Die große Steinmeyer-Orgel war 35 Jahre ihr Instrument
Ein Vorspiel in der Ottenheimer Dorfkirche führte zu einem Stipendium, das ihr das Studium bis zur A-Prüfung in Berlin ermöglichte. Der Vater reagierte zunächst skeptisch: "Du wirst das Wasser an die Supp’ net verdiene." Doch die Mutter befürwortete den Plan mit den Worten: "Lass das Kind, es wird sonst nie glücklich!" Nach dem Studium übernahm Christel Hüttner die A-Stelle in Kitzingen, wo sie 35 Jahre lang blieb. Die Bedingungen waren gut, die große Steinmeyer-Orgel "ihr" Instrument.
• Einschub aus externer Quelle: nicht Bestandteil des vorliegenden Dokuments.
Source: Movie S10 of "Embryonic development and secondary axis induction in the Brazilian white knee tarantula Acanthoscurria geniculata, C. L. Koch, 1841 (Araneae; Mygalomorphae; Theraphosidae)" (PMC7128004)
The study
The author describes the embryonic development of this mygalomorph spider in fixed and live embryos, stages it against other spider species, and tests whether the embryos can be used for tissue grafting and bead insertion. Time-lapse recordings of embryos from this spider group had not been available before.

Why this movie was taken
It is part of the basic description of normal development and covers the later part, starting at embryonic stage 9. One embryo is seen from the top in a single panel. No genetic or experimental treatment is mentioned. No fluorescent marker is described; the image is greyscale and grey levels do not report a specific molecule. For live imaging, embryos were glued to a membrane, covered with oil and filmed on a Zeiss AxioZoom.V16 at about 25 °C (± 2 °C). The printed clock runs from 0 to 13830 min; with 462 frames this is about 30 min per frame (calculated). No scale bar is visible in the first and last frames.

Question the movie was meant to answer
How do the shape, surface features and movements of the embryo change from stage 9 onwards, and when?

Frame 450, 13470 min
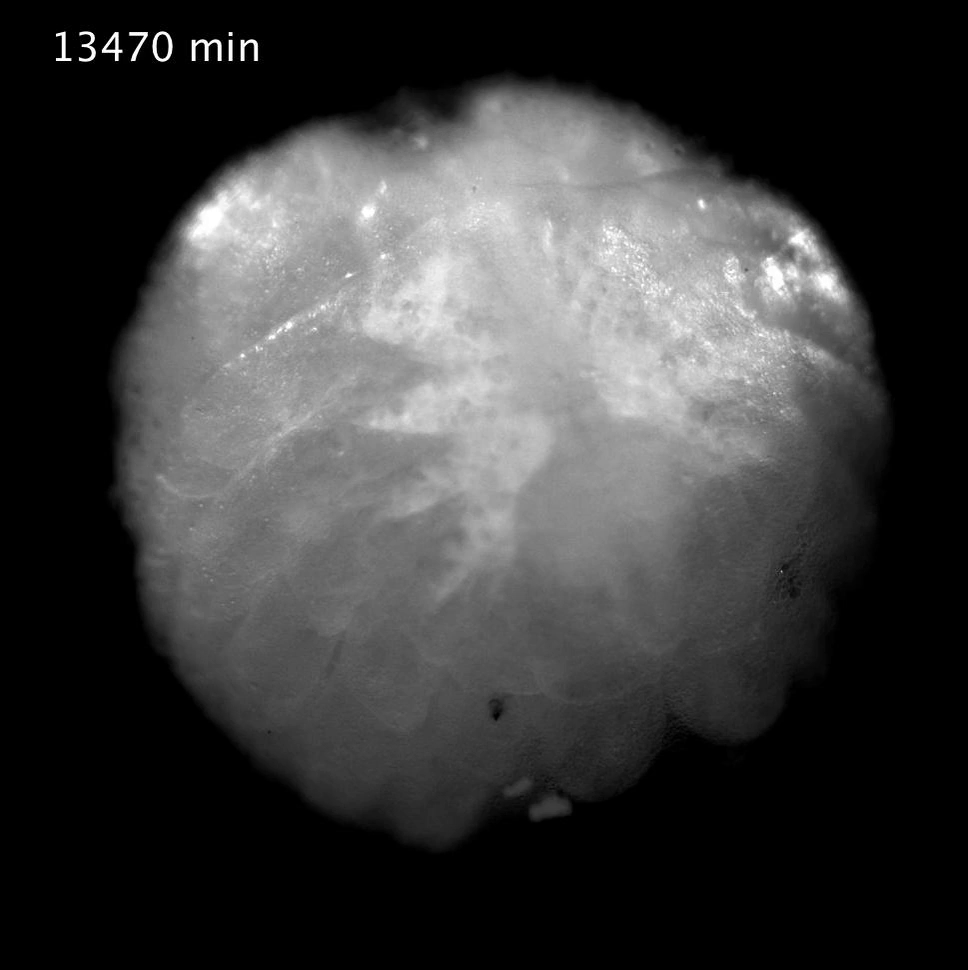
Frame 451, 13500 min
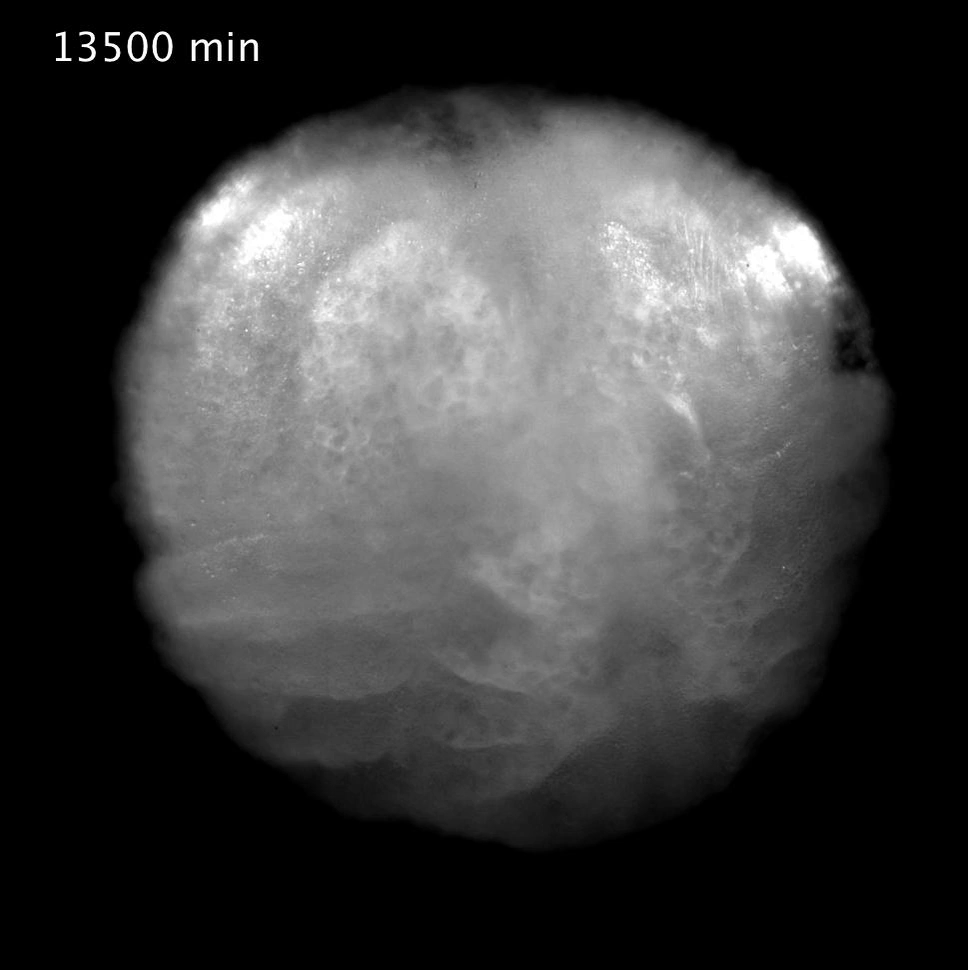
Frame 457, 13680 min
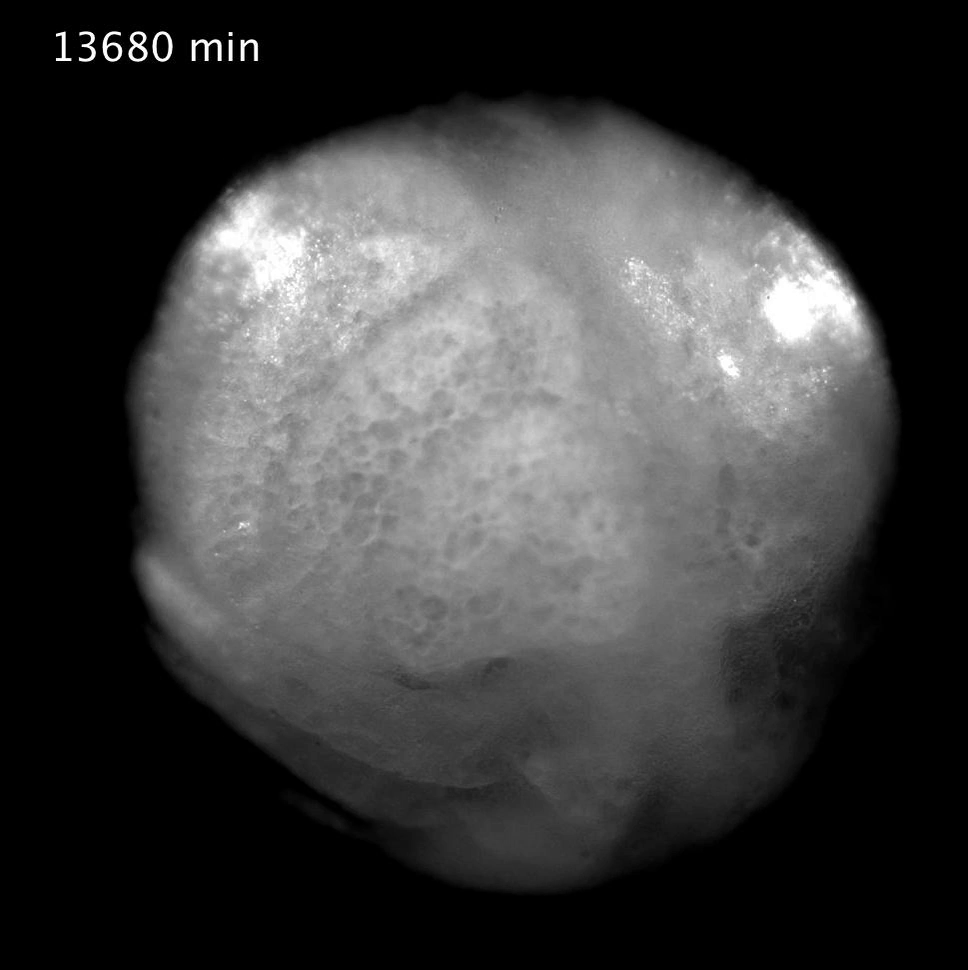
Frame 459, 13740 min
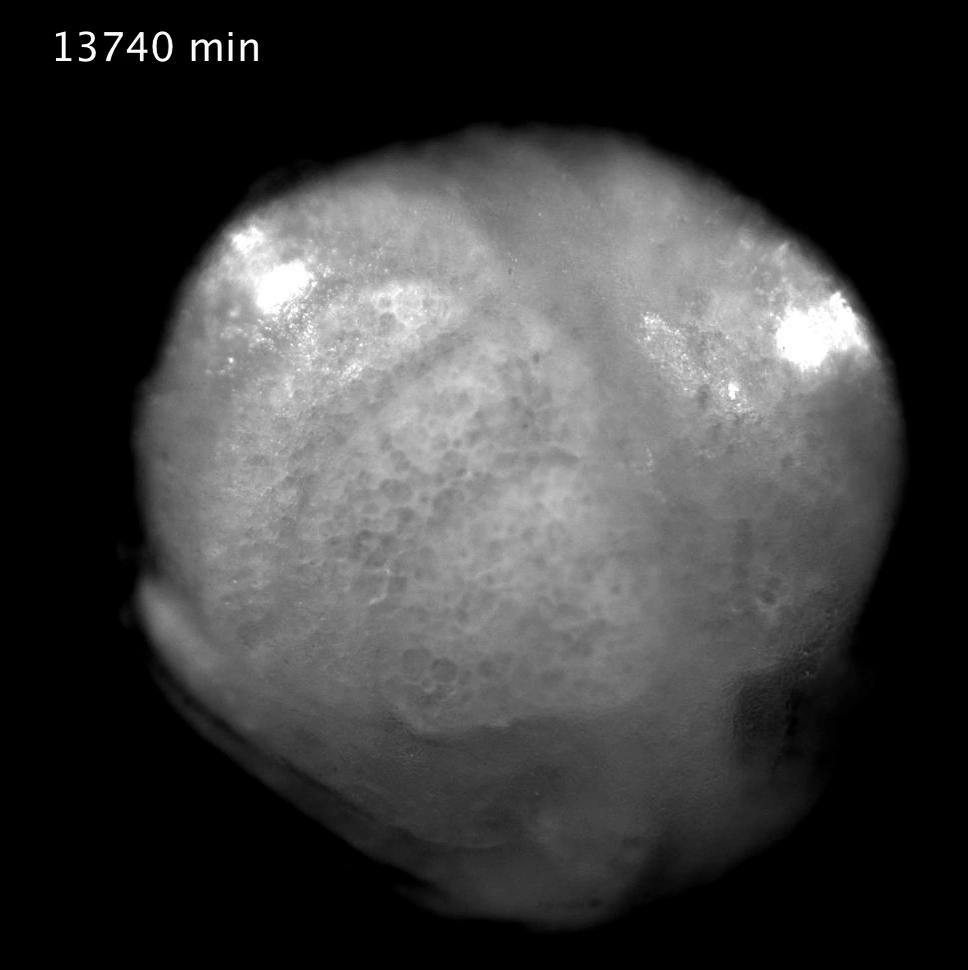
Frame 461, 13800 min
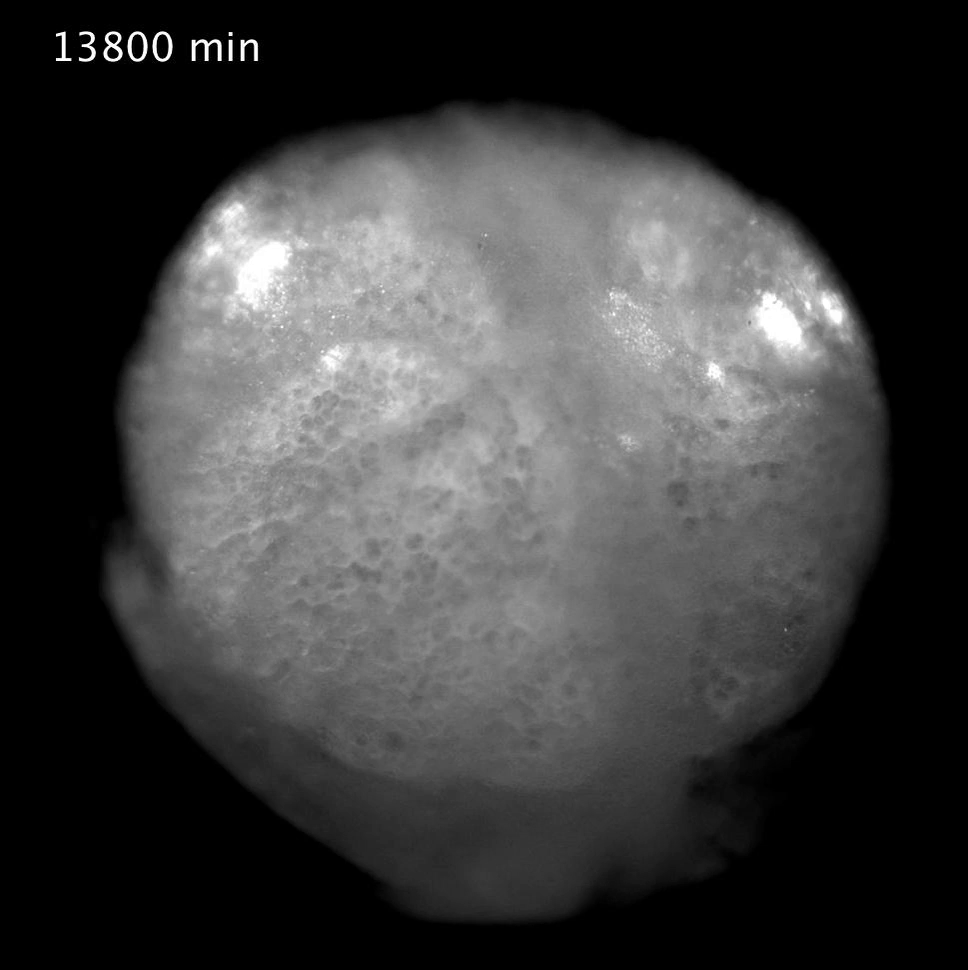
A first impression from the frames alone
The pre-hatching roll carries the egg teeth to the side where the body later emerges. Seen: from 13020 to 13470 min the roll carries the left egg tooth near the lower margin and the right tooth toward the lower right flank. A dark hollow lies close to that lower right position at 13680 to 13740 min, and at 13830 min the prosoma and legs are free at the lower side with the covering left as a cap at the opposite end. Established: in another spider the membranes first rupture around the pedipalps. Inference: the roll may aim the egg teeth at the future opening, and the hollow could mark a tear or loosened fold. The match is spatial only and the rupture is not seen.

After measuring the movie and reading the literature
Tarantula's pre-hatching roll; suspected shell tear is not one
In one filmed tarantula embryo, a roll inside the motionless eggshell carried the egg teeth toward the side where the body later came out, but the dark hollow suspected of being a tear lay underneath shell that was still in place.

Whether the egg teeth make the first tear, and whether the roll aims them, could not be tested: no tear is visible, the view is from one side every 30 min, and only one hatching is shown in this movie.

A tarantula embryo near hatching carries a pair of pigmented egg teeth at the bases of the pedipalps. The first reader noted that a late roll takes them toward the side where the body emerges, and suspected that a dark hollow there was a tear.

The roll is real in this embryo. Both teeth sweep together toward the lower and lower right margin; the left one turns about 37 degrees between 13020 and 13470 min, and the movement had begun before 13020 min. The embryo moves within its shell: a shell speck stays within about 2 pixels from frame 370 to 455, except for a 4-pixel shift of the whole egg at frame 450. Then the embryo flips, the opisthosoma faces the camera, and both teeth are lost from view. The spatial match is therefore between a tooth's last visible position and a hollow seen after it had moved on.

The hollow is not a tear, at least until 13650 min. It appears at 13530 min, earlier than reported. Shell texture stored from before the flip is found over it in 5 of 5 frames, and more strongly at the right tooth's last site. The hollow slides about 59 pixels under a shell that moves no more than one. It ends beside the waist of the hatched animal. I infer that it is the notch between opisthosoma and prosoma or legs. At the left tooth's last site shell is also found in 5 of 5 frames, but weakly, so a short slit there remains possible.

Shell texture is lost at 13680 min, when the outline bulges downward and a strip separates at the lower left. That may be the opening, or a leg.

In Movie S11 the one embryo seen to hatch also turns first, and the legend already says that turning might let the egg tooth perforate the membrane. Movie S7 ends before hatching; its dark marks drift slowly with no flip. In Cupiennius, rupture invariably starts around the pedipalps, attributed to egg-tooth pressure. Because the teeth sit on the part that emerges first, finding them on the exit side needs no aiming. What is left is a measured version of the author's suggestion and a correction about the hollow.

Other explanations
1. The roll aims the teeth and they start the tear. For: the author suggests it; in Cupiennius rupture invariably starts around the pedipalps; in S11 a dark mark, possibly a tooth, moves toward the side that later bulges. Against: the teeth are out of sight for 5-6 h before emergence (1 of 1 hatching), and shell is still found at both last visible tooth sites until 13650 min (5 of 5 frames each, weak at the left). Teeth start the tear out of view: about 50%. Roll has an aiming function: about 10%, untested.

2. The hollow is a tear or loosened fold. Contradicted in 5 of 5 frames, 452-456, and by its motion relative to the shell. From 457 the texture test no longer works, but the hollow is continuous with the earlier one. About 5%.

3. The opening starts at the lower left, where a separated strip shows from 13680 min. The strip may instead be a leg or lifted membrane. About 35%.

4. The whole egg turned (gravity, drift, glue), or focus or lighting changed. Excluded up to 13620 min by the fixed shell speck and texture.

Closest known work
Nearest: PMC7128004 (source; opened by passage search): same species, same turn, same suggestion of perforation by the egg tooth. What is left as new is only the tracking of the teeth against a shell reference and the finding that the hollow lies under shell.
PMC3141654 (Cupiennius salei; opened): egg teeth on the proximal pedipalp segment; rupture invariably starts around the pedipalps, likely initiated by egg-tooth pressure. The passages read mention no pre-hatching roll, and the teeth there are on an embryonic cuticle.
PMC8896363 (Phalangium opilio; opened): egg tooth at the prosomal margin; the passages read mention no roll and no link to the rupture site.
Other searches gave nothing closer in openly licensed text; this is not proof of absence elsewhere.

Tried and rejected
First egg-tooth tracker (local dark minimum) drifted before frame 448; replaced by template matching, whose frame-450 right-tooth match was rejected. A dark network at the right-tooth site at 450 looked like cracked shell, but the same reticulate patch is there at frame 380 and remains after the tooth leaves. A 4 px shell shift at 450 looked like local pressing by the tooth, but all four sectors shift alike. I first judged the left-tooth site unreadable; larger windows find shell there, weakly. S11: the colour-dipole angle moved in the hatching egg while a neighbour held 64-68 deg to 255 min, but the neighbour also changed once the eggs were pushed, so it is qualitative only; automatic dark-mark tracking lost its target at times, and a bulge centroid was contaminated by another egg. S7: two dark marks also drift, 74 and 24 px net in 47 h with reversals, so slow shifting is not special to the hours before hatching; no flip is seen there.

Sie konnte neben den normalen Diensten und der Leitung des Posaunenchores zwei Mal im Jahr große Oratorien aufführen. Bis 2007 hatte die Paul-Eber-Kantorei mehr als 100 Mitglieder, berühmte Orchester waren da, namhafte Solisten. Aber auch danach ging es immer weiter: mit einer Vertretung der A-Stelle an St. Johannis in Schweinfurt oder der Leitung des Singkreises von St. Johannis in Würzburg bis heute.
Für das große Oratorium von Haydn halten alle zusammen
Noch immer steht sie in regelmäßigem Kontakt mit dem Leiter des Konzertchors Darmstadt, Professor Wolfgang Seeliger, um sich mit ihm über interpretatorische Details auszutauschen. Das große Oratorium von Joseph Haydn wird mit dem Consortium Musicale aufgeführt, einem Orchester, in dem auch Lehrende und Studierende aus Würzburg unter der Leitung von Professor Herwig Zack spielen. Die Stadt Iphofen unterstützt die Aufführung großzügig, die katholische Kirchengemeinde St. Veit öffnet ihre Türen dafür – alle halten zusammen.